Find the line with "Frame 11, 54.80 s" and the line with "time-lapse images of" in the entries below; output exactly those two lines, every line between them, and no others.

EXTRACTED INFORMATION:
╭──

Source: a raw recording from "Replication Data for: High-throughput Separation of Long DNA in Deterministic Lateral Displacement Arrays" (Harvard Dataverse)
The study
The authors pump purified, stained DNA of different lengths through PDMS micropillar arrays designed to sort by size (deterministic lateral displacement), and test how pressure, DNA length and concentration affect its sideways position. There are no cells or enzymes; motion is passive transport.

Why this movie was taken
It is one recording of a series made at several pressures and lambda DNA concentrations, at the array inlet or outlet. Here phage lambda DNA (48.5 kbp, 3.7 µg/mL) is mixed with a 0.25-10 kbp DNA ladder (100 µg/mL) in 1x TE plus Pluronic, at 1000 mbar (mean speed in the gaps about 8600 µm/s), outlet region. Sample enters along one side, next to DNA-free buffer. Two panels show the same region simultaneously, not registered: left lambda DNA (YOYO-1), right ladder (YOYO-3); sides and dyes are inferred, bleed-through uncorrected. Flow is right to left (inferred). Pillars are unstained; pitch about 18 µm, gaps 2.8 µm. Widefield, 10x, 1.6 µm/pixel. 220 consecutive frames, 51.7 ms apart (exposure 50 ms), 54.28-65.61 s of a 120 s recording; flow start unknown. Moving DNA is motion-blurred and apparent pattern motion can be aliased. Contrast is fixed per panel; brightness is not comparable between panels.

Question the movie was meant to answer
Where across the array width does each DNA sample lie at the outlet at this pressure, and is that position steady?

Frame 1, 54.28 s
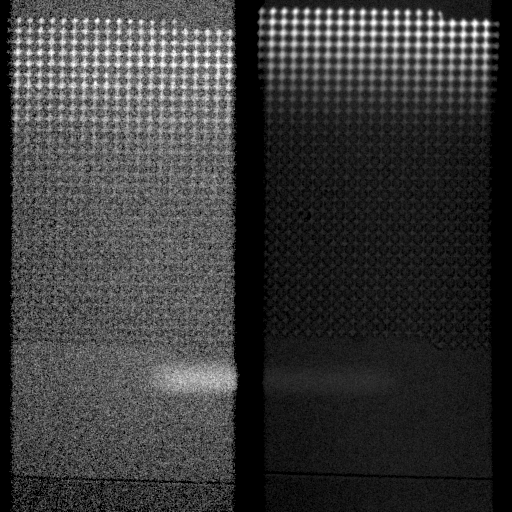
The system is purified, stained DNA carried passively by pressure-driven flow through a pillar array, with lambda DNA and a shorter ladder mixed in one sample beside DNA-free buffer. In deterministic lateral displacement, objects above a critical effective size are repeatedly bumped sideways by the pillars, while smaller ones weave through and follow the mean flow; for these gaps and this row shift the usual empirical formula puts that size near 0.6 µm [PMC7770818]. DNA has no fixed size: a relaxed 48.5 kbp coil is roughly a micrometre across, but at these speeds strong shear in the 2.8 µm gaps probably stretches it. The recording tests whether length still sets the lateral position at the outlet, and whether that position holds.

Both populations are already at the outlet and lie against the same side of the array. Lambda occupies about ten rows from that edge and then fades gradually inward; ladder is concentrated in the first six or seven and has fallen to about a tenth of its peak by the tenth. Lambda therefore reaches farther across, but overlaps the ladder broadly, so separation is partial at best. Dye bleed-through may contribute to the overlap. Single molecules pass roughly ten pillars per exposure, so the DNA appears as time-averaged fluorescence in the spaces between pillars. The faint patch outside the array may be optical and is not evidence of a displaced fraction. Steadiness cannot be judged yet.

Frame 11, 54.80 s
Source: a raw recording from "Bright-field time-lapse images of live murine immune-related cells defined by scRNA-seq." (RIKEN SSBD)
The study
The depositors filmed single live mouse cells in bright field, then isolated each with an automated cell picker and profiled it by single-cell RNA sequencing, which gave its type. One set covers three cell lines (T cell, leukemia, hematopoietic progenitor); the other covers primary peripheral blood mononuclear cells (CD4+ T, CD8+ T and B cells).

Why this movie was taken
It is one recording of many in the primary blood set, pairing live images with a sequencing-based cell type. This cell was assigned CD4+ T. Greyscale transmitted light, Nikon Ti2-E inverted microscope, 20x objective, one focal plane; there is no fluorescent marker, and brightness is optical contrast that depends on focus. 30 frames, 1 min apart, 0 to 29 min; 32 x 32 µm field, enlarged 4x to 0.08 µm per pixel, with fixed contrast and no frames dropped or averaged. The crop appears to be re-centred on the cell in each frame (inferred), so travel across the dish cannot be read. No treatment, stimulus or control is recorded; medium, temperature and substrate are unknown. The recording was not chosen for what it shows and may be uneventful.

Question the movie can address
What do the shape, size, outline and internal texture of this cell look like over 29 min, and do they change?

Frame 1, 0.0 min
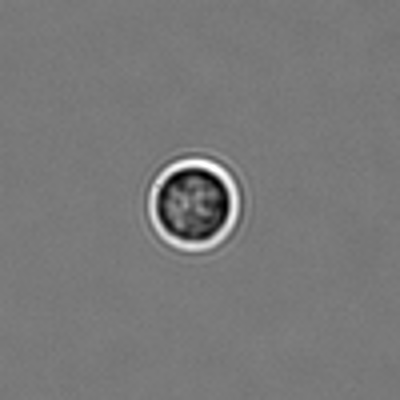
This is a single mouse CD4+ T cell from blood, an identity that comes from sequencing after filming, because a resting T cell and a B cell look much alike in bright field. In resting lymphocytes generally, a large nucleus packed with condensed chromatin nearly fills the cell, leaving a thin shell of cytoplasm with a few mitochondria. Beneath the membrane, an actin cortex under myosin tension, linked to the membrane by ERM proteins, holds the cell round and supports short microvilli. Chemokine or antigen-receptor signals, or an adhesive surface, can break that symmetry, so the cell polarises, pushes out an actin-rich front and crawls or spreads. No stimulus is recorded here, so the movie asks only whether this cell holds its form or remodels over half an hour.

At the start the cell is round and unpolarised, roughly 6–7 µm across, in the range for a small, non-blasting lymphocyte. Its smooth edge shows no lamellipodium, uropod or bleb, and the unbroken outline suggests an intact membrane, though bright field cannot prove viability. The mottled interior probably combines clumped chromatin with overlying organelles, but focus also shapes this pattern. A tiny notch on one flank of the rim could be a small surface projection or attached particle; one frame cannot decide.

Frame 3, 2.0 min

╰──
╭──

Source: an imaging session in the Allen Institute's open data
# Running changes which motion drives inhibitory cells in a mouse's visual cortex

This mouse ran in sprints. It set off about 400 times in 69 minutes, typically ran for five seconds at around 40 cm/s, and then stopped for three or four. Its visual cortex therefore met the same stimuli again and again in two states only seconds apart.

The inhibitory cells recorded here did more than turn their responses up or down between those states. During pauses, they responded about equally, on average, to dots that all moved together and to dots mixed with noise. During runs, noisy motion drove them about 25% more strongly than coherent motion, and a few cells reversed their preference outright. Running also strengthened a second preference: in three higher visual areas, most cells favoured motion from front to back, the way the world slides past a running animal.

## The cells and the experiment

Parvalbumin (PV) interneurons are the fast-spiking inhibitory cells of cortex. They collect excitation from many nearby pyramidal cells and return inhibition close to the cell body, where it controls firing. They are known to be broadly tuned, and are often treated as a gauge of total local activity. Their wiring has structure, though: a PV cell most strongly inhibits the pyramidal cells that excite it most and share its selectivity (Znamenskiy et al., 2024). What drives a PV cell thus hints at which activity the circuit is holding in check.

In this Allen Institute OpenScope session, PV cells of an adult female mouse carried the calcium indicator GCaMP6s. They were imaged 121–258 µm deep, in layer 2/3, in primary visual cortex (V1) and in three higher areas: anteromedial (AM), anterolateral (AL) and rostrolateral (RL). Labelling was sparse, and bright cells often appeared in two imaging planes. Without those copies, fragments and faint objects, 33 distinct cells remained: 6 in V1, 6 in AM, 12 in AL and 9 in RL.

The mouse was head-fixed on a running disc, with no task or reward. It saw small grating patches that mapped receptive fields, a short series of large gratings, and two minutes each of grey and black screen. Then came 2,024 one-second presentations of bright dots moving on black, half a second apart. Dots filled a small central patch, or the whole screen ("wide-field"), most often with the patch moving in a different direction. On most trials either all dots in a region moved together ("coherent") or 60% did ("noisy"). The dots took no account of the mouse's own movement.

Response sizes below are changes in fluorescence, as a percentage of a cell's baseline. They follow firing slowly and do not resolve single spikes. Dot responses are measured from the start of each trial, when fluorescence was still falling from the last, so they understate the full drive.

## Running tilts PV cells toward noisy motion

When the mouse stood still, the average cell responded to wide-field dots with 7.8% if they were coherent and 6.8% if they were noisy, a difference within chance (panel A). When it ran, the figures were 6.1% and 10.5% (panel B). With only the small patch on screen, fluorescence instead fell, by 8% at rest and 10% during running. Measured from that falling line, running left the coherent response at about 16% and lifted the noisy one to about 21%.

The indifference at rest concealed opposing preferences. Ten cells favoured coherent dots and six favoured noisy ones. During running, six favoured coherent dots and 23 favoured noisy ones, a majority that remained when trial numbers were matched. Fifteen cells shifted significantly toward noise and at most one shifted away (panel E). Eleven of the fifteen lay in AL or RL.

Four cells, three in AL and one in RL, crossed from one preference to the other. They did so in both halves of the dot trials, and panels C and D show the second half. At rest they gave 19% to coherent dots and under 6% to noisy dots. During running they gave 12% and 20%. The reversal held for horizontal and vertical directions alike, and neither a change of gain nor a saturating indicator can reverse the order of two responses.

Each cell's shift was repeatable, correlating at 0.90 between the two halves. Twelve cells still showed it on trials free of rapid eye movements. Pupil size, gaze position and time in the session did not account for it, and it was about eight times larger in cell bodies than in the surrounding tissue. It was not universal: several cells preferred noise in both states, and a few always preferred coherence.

╰──

YOUR SOLUTION:
Frame 11, 54.80 s
Source: a raw recording from "Bright-field time-lapse images of live murine immune-related cells defined by scRNA-seq." (RIKEN SSBD)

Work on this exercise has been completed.